ACTIVITY: Each entry below should be restated word for word, without any picture it contains.
(MATERIAL TO PROCESS)
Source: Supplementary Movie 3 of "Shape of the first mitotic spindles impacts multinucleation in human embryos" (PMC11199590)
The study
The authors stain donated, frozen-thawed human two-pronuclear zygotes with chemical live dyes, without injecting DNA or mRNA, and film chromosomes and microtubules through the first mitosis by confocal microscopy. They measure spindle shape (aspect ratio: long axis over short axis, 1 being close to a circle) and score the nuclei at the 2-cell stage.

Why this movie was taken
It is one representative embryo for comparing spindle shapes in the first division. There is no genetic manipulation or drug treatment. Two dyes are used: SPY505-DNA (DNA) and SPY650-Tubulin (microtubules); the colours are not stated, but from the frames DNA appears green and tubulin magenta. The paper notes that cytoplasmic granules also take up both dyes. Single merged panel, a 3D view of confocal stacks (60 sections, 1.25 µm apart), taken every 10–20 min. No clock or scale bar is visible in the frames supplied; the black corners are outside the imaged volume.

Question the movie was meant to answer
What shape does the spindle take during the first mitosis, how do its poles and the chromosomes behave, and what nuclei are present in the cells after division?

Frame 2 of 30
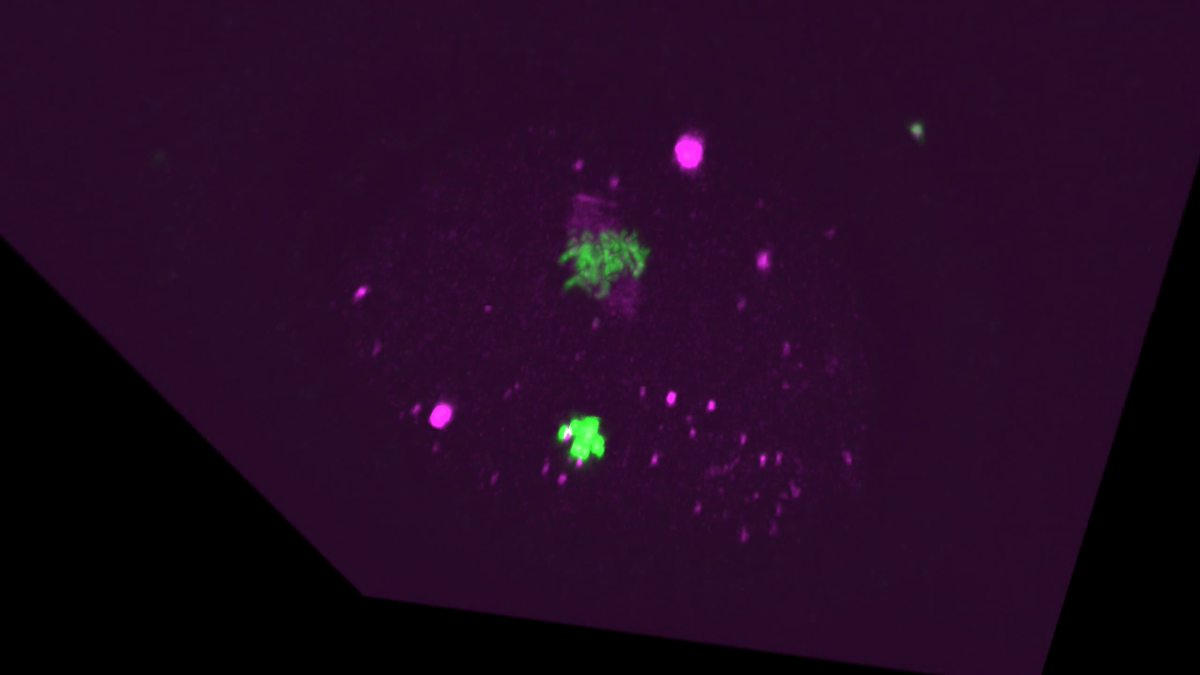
This human zygote is in its first mitosis, the division in which the maternal and paternal genomes, housed until now in two pronuclei, must be captured by one spindle and shared equally between two cells. In other work, human zygotes bring the pronuclei together, break down their envelopes and assemble microtubules around both chromosome sets. Sperm-derived centrosomes normally contribute to the poles, although poles can be poorly focused and errors at this division are common. The film asks what shape this spindle takes, whether its poles and chromosomes stay organised, and whether each daughter ends up with a single nucleus.

The embryo is already past pronuclear breakdown: SPY505-DNA shows separate, condensed, thread-like chromosomes in one group, with no pronuclear outline. Weak SPY650-Tubulin signal extends from two opposite sides of the group, so a bipolar spindle is forming; its end on one side looks broad rather than pointed. Chromosome arms still splay outward and no tight plate has formed, which fits prometaphase. Maternal and paternal sets cannot be told apart.

The compact, intensely stained DNA clump away from the spindle is probably polar-body chromatin. The scattered bright tubulin-dye spots are most likely cytoplasmic granules, not extra asters.

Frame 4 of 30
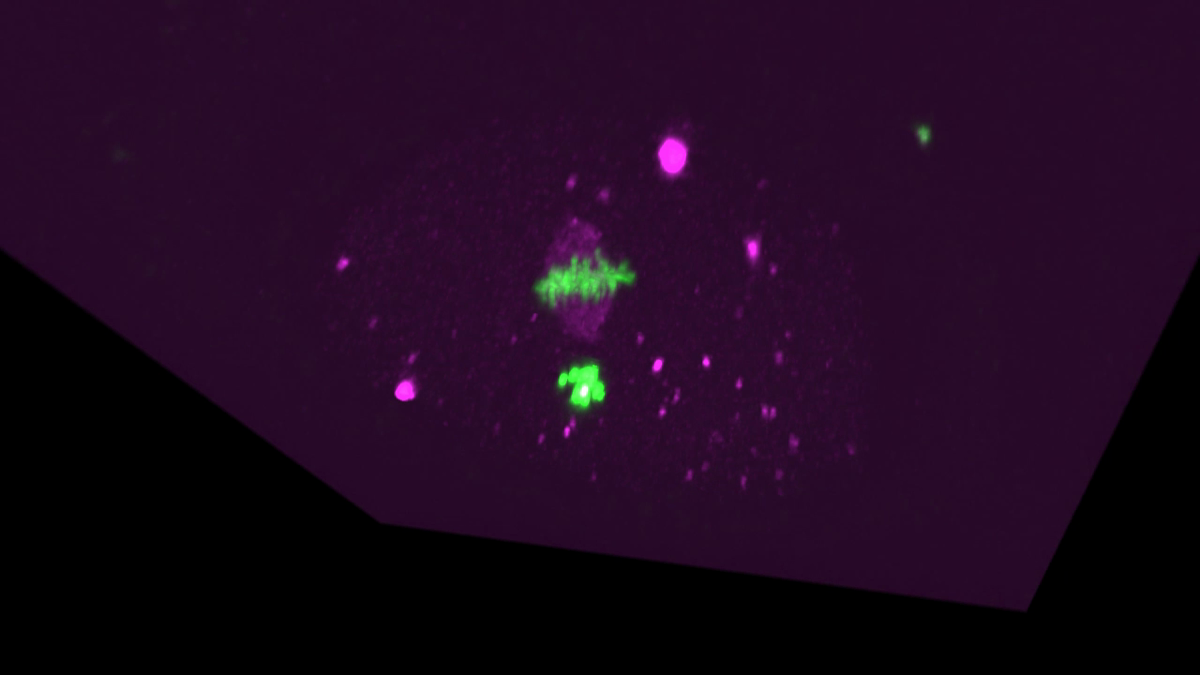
The chromosomes are congressing: the loose prometaphase group has become a band across the spindle's middle, already narrower one frame after the last note and now close to a metaphase plate. At 10–20 min per frame, this took roughly 20–40 min. The viewing angle also shifts, so some of the flattening, and the plate's apparent approach to the presumed polar-body chromatin, may be perspective.

Underneath, microtubules are probably capturing kinetochores from both sides, with motors and microtubule turnover balancing each chromosome at the equator. Arms still project from the band, as expected for long chromosomes held mainly at their centromeres, and no chromosome is clearly stranded near a pole.

SPY650-Tubulin has risen by about two thirds above the cytoplasm and now fills both half-spindles, giving an elongated bipolar spindle about 1.7 times as long as wide. It already tapers toward both poles, but one pole is still broad and holds two bright foci, so its microtubule ends are probably not yet fully gathered. No strong astral arrays are visible, though the weak signal could hide them. The plate spreads roughly a quarter wider than the visible microtubules, so its outermost chromosomes may be less securely attached. Sister chromatids have not separated.

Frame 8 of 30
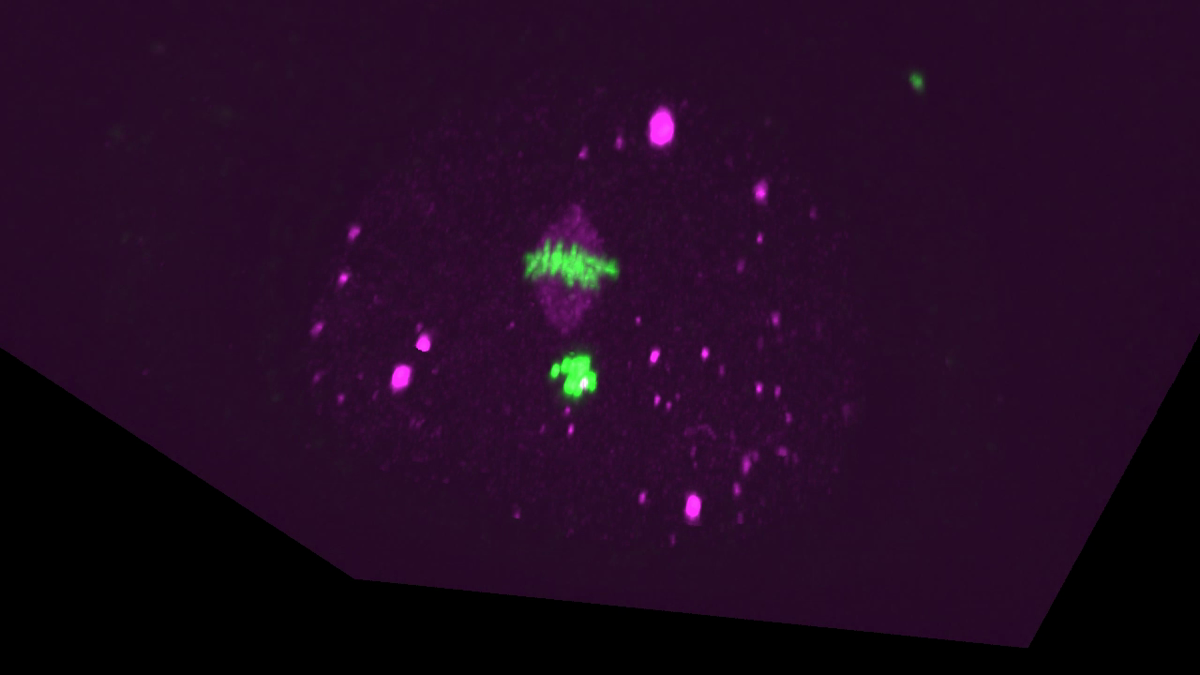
The zygote is holding at metaphase: over roughly 40–80 min, SPY505-DNA shows a single plate across the spindle's equator, with no sister separation and no chromosome clearly stranded near a pole. Kinetochores are probably still gaining or correcting attachments while the spindle assembly checkpoint restrains the anaphase-promoting complex, though a checkpoint-independent delay could look the same. The plate's ends still reach beyond the main microtubule mass, but the overhang has narrowed from about a quarter of the spindle's width to about 15%, so attachment there looks less doubtful.

The spindle's overall proportions have barely changed, still about 1.7 times as long as wide. What has been refined is the broad pole: its two foci gave way to a single tip within one frame, leaving a diamond with SPY650-Tubulin tapering toward both poles. Dynein and NuMA could be gathering microtubule minus ends there, as in other cells, but part of the change may come from the shifting 3D view. No asters are obvious. Plate and spindle axis turn the same way, the axis by about 10° and the plate by nearer 20°, so the plate has settled square across the axis. This fits a coupled structure that is still adjusting, and perhaps rocking in the cytoplasm.

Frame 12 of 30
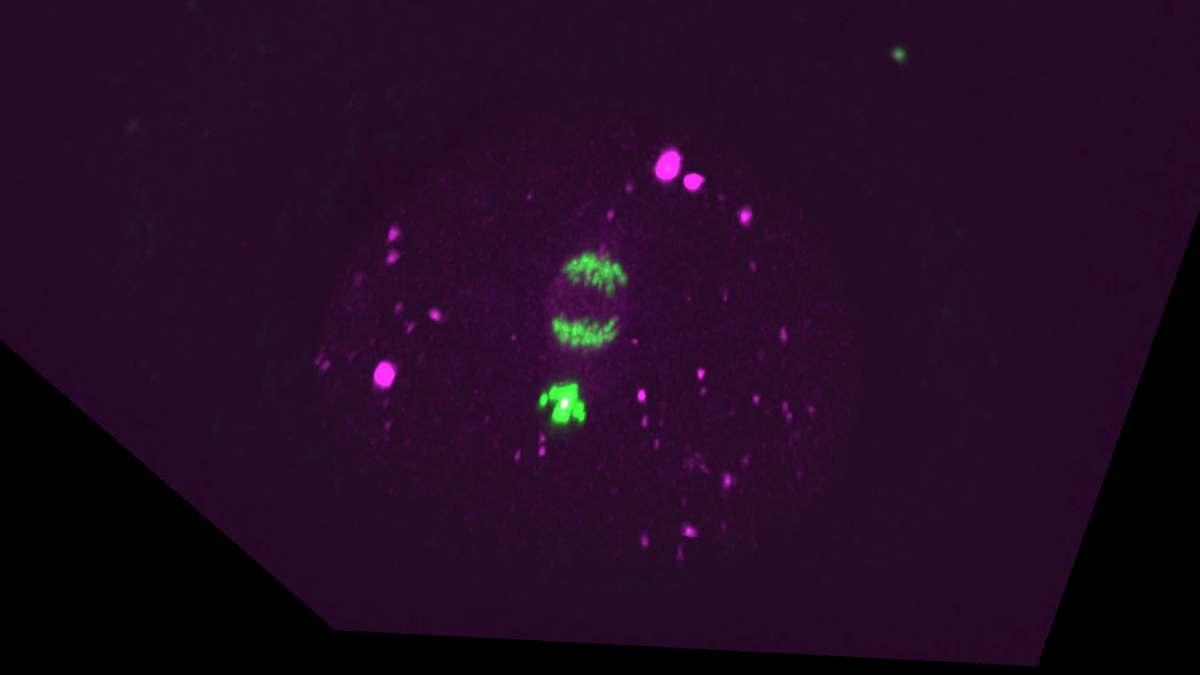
The zygote has entered anaphase. The plate held through three more frames, and in the last of them the spindle broadened, its length-to-width ratio falling from about 1.7 to 1.4, although a turn in the view could contribute. Then between one frame and the next (10–20 min) the sisters parted into two similar-sized groups. This abrupt release fits APC/C activation, with securin and cyclin B destroyed and separase cutting cohesin. Metaphase therefore lasted at least about 70–140 min.

The two groups now lie about half a metaphase-spindle length apart, each narrower than the old plate, as expected if kinetochore fibres draw chromosomes toward the poles. Both bow toward their poles, with outer chromosomes or their arms trailing. Still, none is clearly left in the gap, which weakens my earlier worry about their attachment, although small laggards could be hidden.

The compact diamond has dissolved into an oval midzone between the groups, probably antiparallel microtubules that could push them apart. Beyond each group a weak, diffuse SPY650-Tubulin signal now fans into cytoplasm that was at background one frame earlier, probably growing asters. A short, bright tubulin rod points outward from one pole; a similar streak crossed the broad pole in prometaphase. It may be a stable bundle or a remnant of the sperm tail. No furrow is visible yet.

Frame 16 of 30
(End MATERIAL TO PROCESS)
PROBLEM SOLUTION:
Source: Supplementary Movie 3 of "Shape of the first mitotic spindles impacts multinucleation in human embryos" (PMC11199590)
The study
The authors stain donated, frozen-thawed human two-pronuclear zygotes with chemical live dyes, without injecting DNA or mRNA, and film chromosomes and microtubules through the first mitosis by confocal microscopy. They measure spindle shape (aspect ratio: long axis over short axis, 1 being close to a circle) and score the nuclei at the 2-cell stage.

Why this movie was taken
It is one representative embryo for comparing spindle shapes in the first division. There is no genetic manipulation or drug treatment. Two dyes are used: SPY505-DNA (DNA) and SPY650-Tubulin (microtubules); the colours are not stated, but from the frames DNA appears green and tubulin magenta. The paper notes that cytoplasmic granules also take up both dyes. Single merged panel, a 3D view of confocal stacks (60 sections, 1.25 µm apart), taken every 10–20 min. No clock or scale bar is visible in the frames supplied; the black corners are outside the imaged volume.

Question the movie was meant to answer
What shape does the spindle take during the first mitosis, how do its poles and the chromosomes behave, and what nuclei are present in the cells after division?

Frame 2 of 30
This human zygote is in its first mitosis, the division in which the maternal and paternal genomes, housed until now in two pronuclei, must be captured by one spindle and shared equally between two cells. In other work, human zygotes bring the pronuclei together, break down their envelopes and assemble microtubules around both chromosome sets. Sperm-derived centrosomes normally contribute to the poles, although poles can be poorly focused and errors at this division are common. The film asks what shape this spindle takes, whether its poles and chromosomes stay organised, and whether each daughter ends up with a single nucleus.

The embryo is already past pronuclear breakdown: SPY505-DNA shows separate, condensed, thread-like chromosomes in one group, with no pronuclear outline. Weak SPY650-Tubulin signal extends from two opposite sides of the group, so a bipolar spindle is forming; its end on one side looks broad rather than pointed. Chromosome arms still splay outward and no tight plate has formed, which fits prometaphase. Maternal and paternal sets cannot be told apart.

The compact, intensely stained DNA clump away from the spindle is probably polar-body chromatin. The scattered bright tubulin-dye spots are most likely cytoplasmic granules, not extra asters.

Frame 4 of 30
The chromosomes are congressing: the loose prometaphase group has become a band across the spindle's middle, already narrower one frame after the last note and now close to a metaphase plate. At 10–20 min per frame, this took roughly 20–40 min. The viewing angle also shifts, so some of the flattening, and the plate's apparent approach to the presumed polar-body chromatin, may be perspective.

Underneath, microtubules are probably capturing kinetochores from both sides, with motors and microtubule turnover balancing each chromosome at the equator. Arms still project from the band, as expected for long chromosomes held mainly at their centromeres, and no chromosome is clearly stranded near a pole.

SPY650-Tubulin has risen by about two thirds above the cytoplasm and now fills both half-spindles, giving an elongated bipolar spindle about 1.7 times as long as wide. It already tapers toward both poles, but one pole is still broad and holds two bright foci, so its microtubule ends are probably not yet fully gathered. No strong astral arrays are visible, though the weak signal could hide them. The plate spreads roughly a quarter wider than the visible microtubules, so its outermost chromosomes may be less securely attached. Sister chromatids have not separated.

Frame 8 of 30
The zygote is holding at metaphase: over roughly 40–80 min, SPY505-DNA shows a single plate across the spindle's equator, with no sister separation and no chromosome clearly stranded near a pole. Kinetochores are probably still gaining or correcting attachments while the spindle assembly checkpoint restrains the anaphase-promoting complex, though a checkpoint-independent delay could look the same. The plate's ends still reach beyond the main microtubule mass, but the overhang has narrowed from about a quarter of the spindle's width to about 15%, so attachment there looks less doubtful.

The spindle's overall proportions have barely changed, still about 1.7 times as long as wide. What has been refined is the broad pole: its two foci gave way to a single tip within one frame, leaving a diamond with SPY650-Tubulin tapering toward both poles. Dynein and NuMA could be gathering microtubule minus ends there, as in other cells, but part of the change may come from the shifting 3D view. No asters are obvious. Plate and spindle axis turn the same way, the axis by about 10° and the plate by nearer 20°, so the plate has settled square across the axis. This fits a coupled structure that is still adjusting, and perhaps rocking in the cytoplasm.

Frame 12 of 30
The zygote has entered anaphase. The plate held through three more frames, and in the last of them the spindle broadened, its length-to-width ratio falling from about 1.7 to 1.4, although a turn in the view could contribute. Then between one frame and the next (10–20 min) the sisters parted into two similar-sized groups. This abrupt release fits APC/C activation, with securin and cyclin B destroyed and separase cutting cohesin. Metaphase therefore lasted at least about 70–140 min.

The two groups now lie about half a metaphase-spindle length apart, each narrower than the old plate, as expected if kinetochore fibres draw chromosomes toward the poles. Both bow toward their poles, with outer chromosomes or their arms trailing. Still, none is clearly left in the gap, which weakens my earlier worry about their attachment, although small laggards could be hidden.

The compact diamond has dissolved into an oval midzone between the groups, probably antiparallel microtubules that could push them apart. Beyond each group a weak, diffuse SPY650-Tubulin signal now fans into cytoplasm that was at background one frame earlier, probably growing asters. A short, bright tubulin rod points outward from one pole; a similar streak crossed the broad pole in prometaphase. It may be a stable bundle or a remnant of the sperm tail. No furrow is visible yet.

Frame 16 of 30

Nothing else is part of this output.